▶ **Work item**
Extract the lines from the first line of the records below through the line containing "Continued from: Frame 317, 26:20 hrs:min", inclusive, and reproduce them exactly as written.

(Stored data entries)

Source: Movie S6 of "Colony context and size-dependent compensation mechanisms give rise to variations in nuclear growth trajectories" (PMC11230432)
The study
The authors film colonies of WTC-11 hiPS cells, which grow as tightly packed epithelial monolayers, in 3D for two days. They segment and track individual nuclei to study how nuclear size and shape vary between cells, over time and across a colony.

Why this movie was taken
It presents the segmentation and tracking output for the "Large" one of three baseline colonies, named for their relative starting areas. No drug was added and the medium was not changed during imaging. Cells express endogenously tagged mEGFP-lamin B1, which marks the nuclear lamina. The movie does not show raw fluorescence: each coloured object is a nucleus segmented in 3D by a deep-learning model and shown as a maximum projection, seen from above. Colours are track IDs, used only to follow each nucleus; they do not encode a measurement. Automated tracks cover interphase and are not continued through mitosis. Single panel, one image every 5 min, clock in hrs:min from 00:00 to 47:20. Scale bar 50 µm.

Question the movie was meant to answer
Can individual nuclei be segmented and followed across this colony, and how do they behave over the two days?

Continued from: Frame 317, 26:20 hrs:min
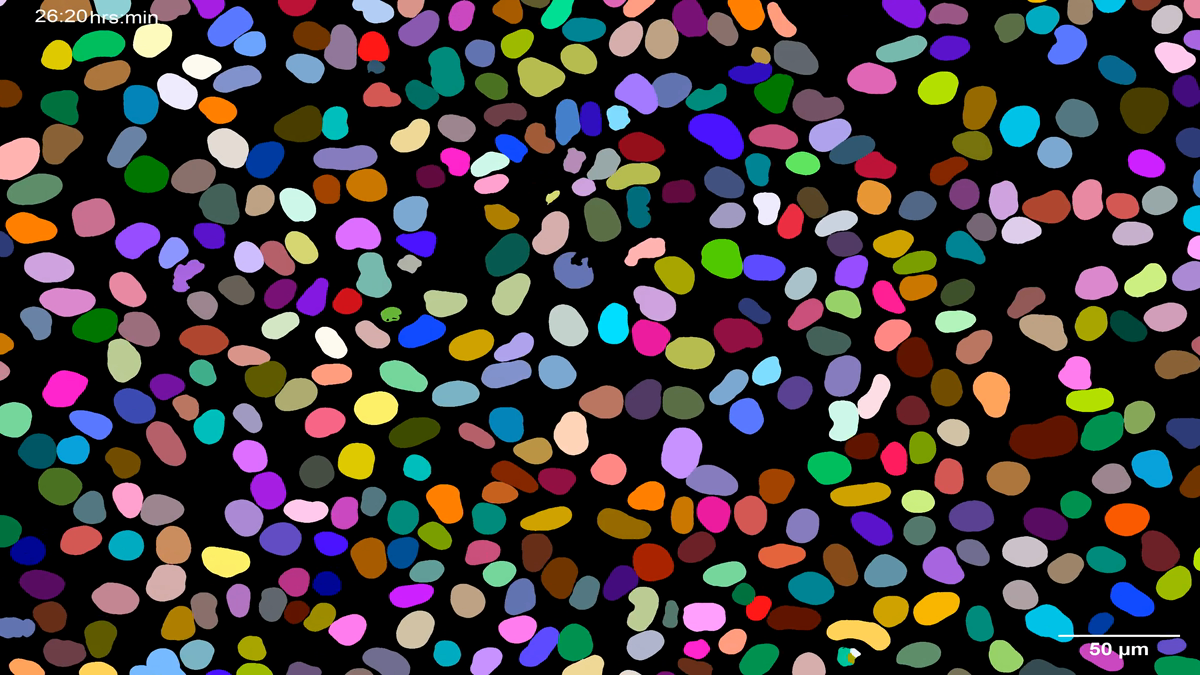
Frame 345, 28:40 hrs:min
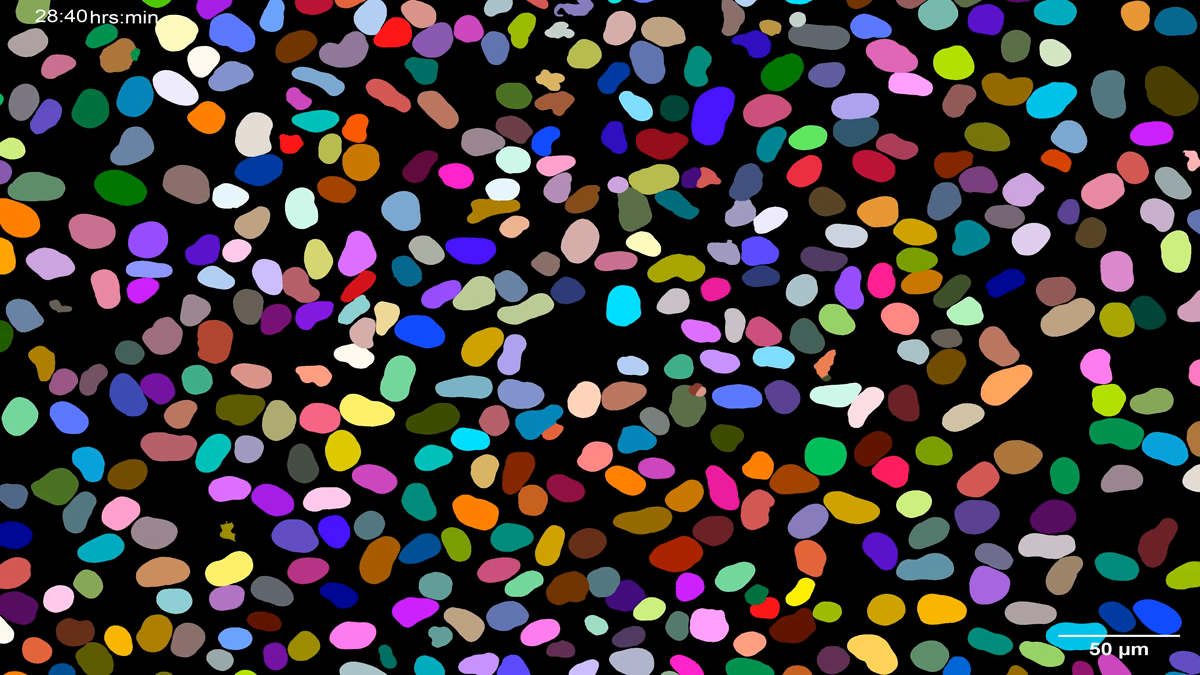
A burst of divisions is turning over the centre of the sheet, opening transient gaps that daughters soon refill. The ragged nucleus left at 26:20 is gone by 26:45, and two small nuclei sit side by side there at 27:05. These probable sisters clearly enlarge by 27:30, fitting lamina reassembly and resumed import. Several large neighbours vanish between 27:05 and 27:30, including one that first became notched, leaving an unlabelled space roughly 50 µm long. Fragments appear there at 28:15 and small nuclei by 28:40, favouring mitosis over cell loss. A large nucleus left of this area is replaced by a touching pair at 27:55; the probable daughters are about 20 µm apart at 28:40.

The very large right-interior nucleus, about five times its newborn projected area, disappears after 28:00. Paired lamin images show its lamina dispersed around a clear zone, so this cell enters mitosis after about 28 h, 11 h later than its sister. It had been about 30 µm long since 25:40, too long before breakdown for its elongation to be simply a step into mitosis.

Right-side nuclei keep moving outward, typically by 4-10 µm, while many far-left nuclei nearly stop, so stretching has slowed and is uneven again.

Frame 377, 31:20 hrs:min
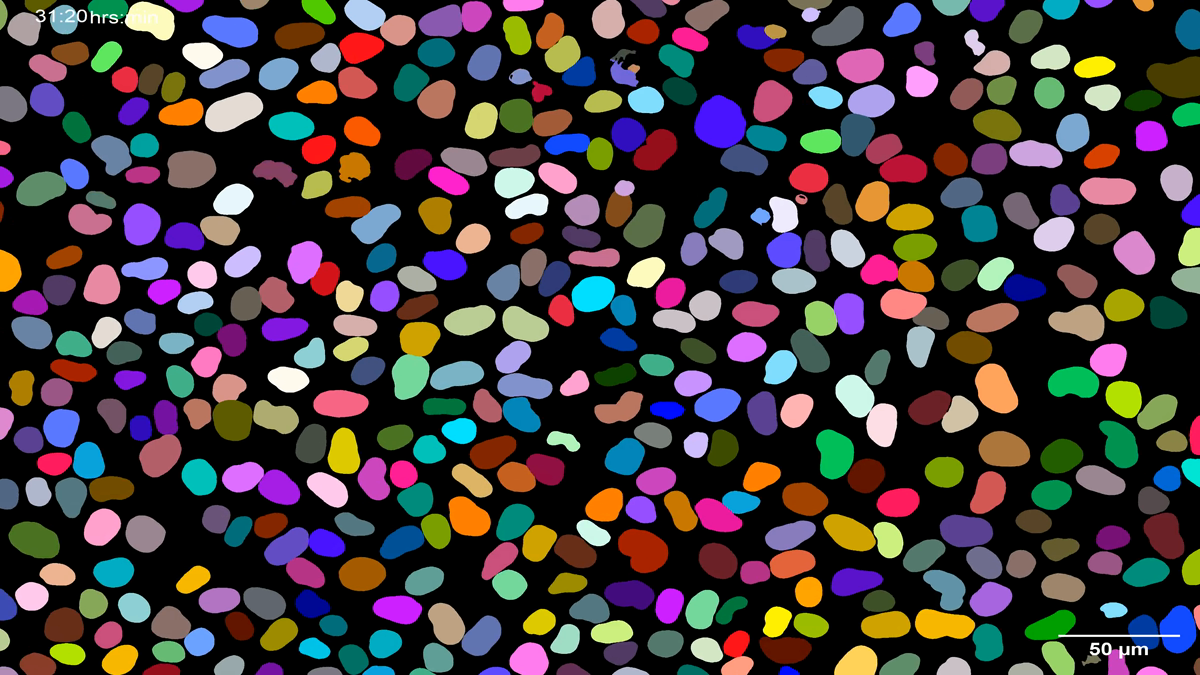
Division is now adding nuclei to the left-centre of the sheet faster than spreading makes room. The space opened by the earlier burst already holds small nuclei by 29:05, confirming it as mitotic rather than lost cells. Outward movement has slowed: most right-side nuclei shift 8 µm or less and most far-left ones barely move, so stretching has probably eased.

Several cells follow the same sequence. One large nucleus, whole at 28:40, is reduced to fragments by 29:05, absent at 29:35 and replaced by two small nuclei at 30:00. These probable sisters move from about 17 to 32 µm apart while enlarging. At least four others pass from whole nucleus to small pair within about 80 minutes, suggesting that lamina breakdown and reassembly keep similar timing even though their onset differs between cells.

The very large right-interior cell completes division too: about 75 min after its lamina broke down, two daughters appear near its site at 29:15, roughly 33 µm apart, and both smooth and grow. Unlike three other very large nuclei, it survived mitosis. Two more large neighbours vanish by 30:25. Two small nuclei, one still ragged, appear there by 31:20, though their parentage is uncertain. In the upper left, two nuclei have just turned ragged, probably entering mitosis.

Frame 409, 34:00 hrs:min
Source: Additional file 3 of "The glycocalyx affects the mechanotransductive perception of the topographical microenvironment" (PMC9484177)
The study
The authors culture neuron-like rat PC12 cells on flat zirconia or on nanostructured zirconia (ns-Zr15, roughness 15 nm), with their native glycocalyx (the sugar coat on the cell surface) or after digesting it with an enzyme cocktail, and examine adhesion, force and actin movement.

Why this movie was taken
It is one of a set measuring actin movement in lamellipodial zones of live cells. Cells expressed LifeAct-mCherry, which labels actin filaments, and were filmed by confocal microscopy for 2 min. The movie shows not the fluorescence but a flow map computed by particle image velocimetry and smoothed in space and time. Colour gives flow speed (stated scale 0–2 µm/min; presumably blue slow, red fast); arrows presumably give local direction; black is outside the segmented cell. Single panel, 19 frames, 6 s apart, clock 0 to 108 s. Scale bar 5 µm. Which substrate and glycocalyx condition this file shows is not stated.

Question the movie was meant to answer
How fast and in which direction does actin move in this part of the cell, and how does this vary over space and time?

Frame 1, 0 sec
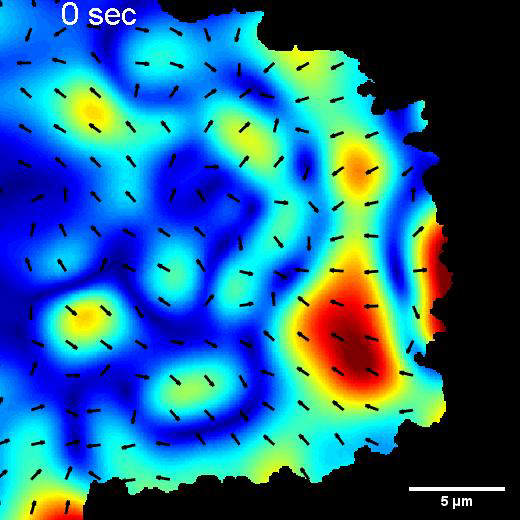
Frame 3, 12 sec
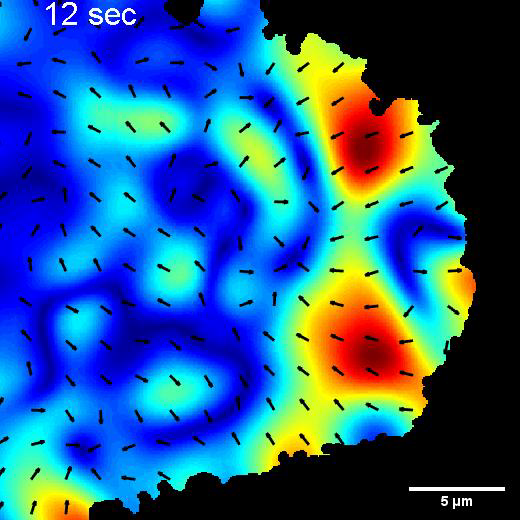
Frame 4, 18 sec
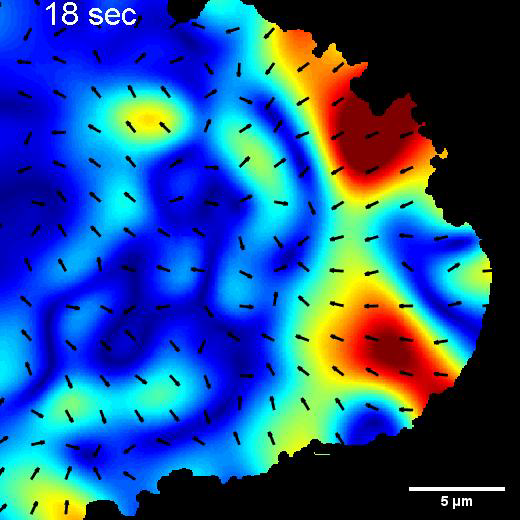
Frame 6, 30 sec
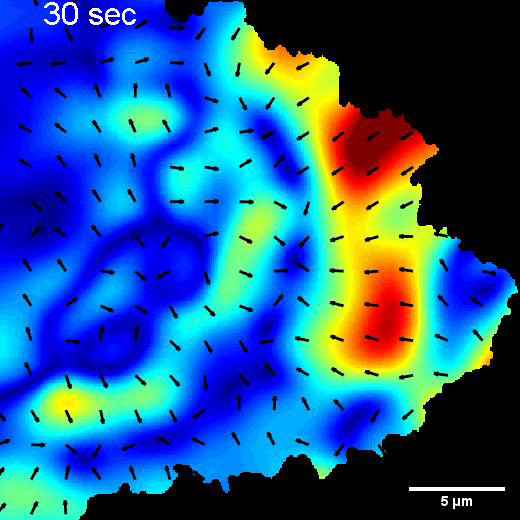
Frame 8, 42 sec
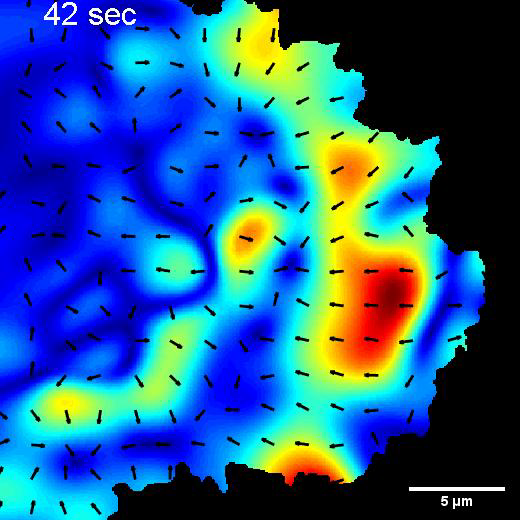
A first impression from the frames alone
Edge notches form beside the fastest actin cores, a possible threshold hidden by the weak overall edge-flow correlation. Seen: the edge withdraws or indents beside several fast cores. These are the lower corner by 12 s, the upper stretch at 18-30 s, the central core at 54-60 s, the lower burst at 72-78 s and the tip at 84-96 s. Moderate flow elsewhere goes with either advance or retreat. There are counterexamples: the edge advances beside fast flow at 12-18 s and below the core at 60-66 s. Inference: retrograde flow may cause retraction only above a speed that assembly cannot match, giving a nonlinear relation that a linear correlation would miss. The causal order is open, because a retracting or folding edge could itself produce fast vectors, and saturation hides the true peaks.

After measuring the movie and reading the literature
Cell edge tends to retreat beside fast inward actin
In this one cell the margin pulls back somewhat more often beside the fastest inward actin flow, but only within the outer 1-2 micrometres, and the data show no sign of a special speed threshold, although they are too few to exclude one.

What cannot be tested comes first. The movie is a smoothed, saturated flow map without raw fluorescence or membrane marker, and there is one cell per condition. Cause and time order stay open, and no claim here goes beyond four cells.

This PC12 cell, matched to flat zirconia with digested glycocalyx (Fig. 5B), loses area at 5 of 5 named places. "Beside a fast core" is clear at the upper stretch and the tip, where flow 1 µm inside is about 1.7 µm/min. At the lower corner, central-core rim and lower burst it was about 0.7-1.2 beforehand. Over the whole edge, retraction is more frequent beside flow that saturates the scale (67% against about 30%), with p=0.037 at 1 µm depth and nothing at 3 µm. Only 12% of strong retraction points lie beside fast flow, against a 7% base rate. The excess repeats in 1 of 3 other movies; in ns-Zr15 native the fastest flow goes with net advance.

Reading arrow direction gives a simpler picture. Rim flow and edge velocity are positively related in 4 of 4 movies at the outer micrometre. In main, 13 of 17 fast inward arrows lie beside a retracting edge, and at 0-12 s a fast outward rim accompanies an advancing edge. A straight line is not improved by a break, signed (dAIC +1.5) or unsigned (+0.4). The threshold is therefore not supported, but not excluded: few arrows lie beyond the break, two other movies weakly prefer one and flat native prefers the opposite.

Several results limit my reading. Correlations are weak (0.13 to 0.30). Dropping the first four frames lowers the slope from 1.85 to 1.03. Among inward arrows alone the slope is clear in 3 of 4 movies. Leaving out the fastest arrows brings the confidence interval to zero in main and both ns-Zr15 cells. I had thought that discarding direction hid the relation; the gain is clear in 1 of 4 movies, so I withdraw that.

Edge steps reach 6-11 µm/min, well above displayed flow, whose vectors appear capped near 2 µm/min per axis by the search window. Displayed flow alone thus cannot account for the retreats. A simulated edge moving over static actin gave the right sign but only 0.1-0.2 µm/min, so PIV edge-following is probably a contributor, not the sole cause.

The paper reports flow speed only; Figs 1, 5 and 6 and the searched supplement show no edge analysis. The additive rule is published for keratocytes (PMC3086868). What remains new is only a weak instance of it in PC12 flow maps.

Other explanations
1. Speed threshold (first reader). For: convex loss hazard in 2 of 4 movies (main, ns-Zr15 digested); signed break weakly preferred in ns-Zr15 native and digested (dAIC -5.3, -4.5; 15 and 13 arrows); slopes weaken without the fastest arrows. Against: no break in main, signed or unsigned; break of opposite sign in flat native (dAIC -3.0); unsigned break not favoured in 3 of 4 (main +0.4, ns-Zr15 native +1.9, ns-Zr15 digested +1.7; flat native -2.2, few fast arrows). Unproven, not excluded: extra-slope CI in main -9.2 to 4.3. About 15%.
2. Pure PIV edge artefact. For: effect only within 2 µm; by my reading a 0.6 µm box in a 1 µm search window caps vectors near 2 µm/min per axis while edge steps reach 6-11; 1 µm and 12 s smoothing. Against: simulated moving edge over static actin gave only 0.1-0.2 µm/min; this simulation also recovered only about half of an imposed 0.6 flow, so its magnitudes are rough. About 10% as sole cause, likely contributor.
3. Retreating mask cuts into an interior fast band. Fits the central core event; not the average (flow 1 µm inside 1.08 before, 1.10 after strong retraction; edge-moved part -0.03). About 5%.
4. Chance or segmentation jitter. Edge velocity lag-1 autocorrelation +0.28 speaks against pure jitter; p=0.037 is modest. About 5%.

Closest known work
Nearest: PMC3086868 (opened; keratocytes): polymerisation and the normal component of centripetal actin flow add vectorially at each perimeter point to give expansion or retraction; low friction gives retrograde flow and boundary retraction. Same: the local rule. Differs: keratocytes, steady shapes, adhesion varied. Left as new: only that a weak version is visible in four PC12 flow maps.
PMC5705165 (opened): model with boundary velocity = protrusion + actin flow at boundary; its threshold is contractility for motility, not local retraction.
PMC2535565 (opened): suggests protrusion-rate differences between cell types reflect retrograde flow rate; protrusion/retraction cycles; no speed-bin test in passages read.
PMC4398973 (opened): related actin PIV, search window chosen to span maximal displacement; fast lamellar retraction after collision; no threshold in passages read.
PMC3410878 (opened): faster flow with more persistent protrusion, so fast flow need not mean retraction.

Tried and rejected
My own idea that discarding flow direction explains the weak, bent speed relation: clear gain in 1 of 4 movies only; withdrawn as an explanation. Lagged correlations of unsigned speed -30 to +30 s: largest at lag 0 (-0.15), no lead readable. Mask-cuts-into-core as general cause. Pure edge-tracking by simulation. Break models, signed and unsigned: no gain in main. Arrow decoder checked by eye on frame 10 and by two head/tail measures agreeing for 97%; the darkness cut-off was then changed so that arrows on dark red are found.

▶ **The completed task**
Source: Movie S6 of "Colony context and size-dependent compensation mechanisms give rise to variations in nuclear growth trajectories" (PMC11230432)
The study
The authors film colonies of WTC-11 hiPS cells, which grow as tightly packed epithelial monolayers, in 3D for two days. They segment and track individual nuclei to study how nuclear size and shape vary between cells, over time and across a colony.

Why this movie was taken
It presents the segmentation and tracking output for the "Large" one of three baseline colonies, named for their relative starting areas. No drug was added and the medium was not changed during imaging. Cells express endogenously tagged mEGFP-lamin B1, which marks the nuclear lamina. The movie does not show raw fluorescence: each coloured object is a nucleus segmented in 3D by a deep-learning model and shown as a maximum projection, seen from above. Colours are track IDs, used only to follow each nucleus; they do not encode a measurement. Automated tracks cover interphase and are not continued through mitosis. Single panel, one image every 5 min, clock in hrs:min from 00:00 to 47:20. Scale bar 50 µm.

Question the movie was meant to answer
Can individual nuclei be segmented and followed across this colony, and how do they behave over the two days?

Continued from: Frame 317, 26:20 hrs:min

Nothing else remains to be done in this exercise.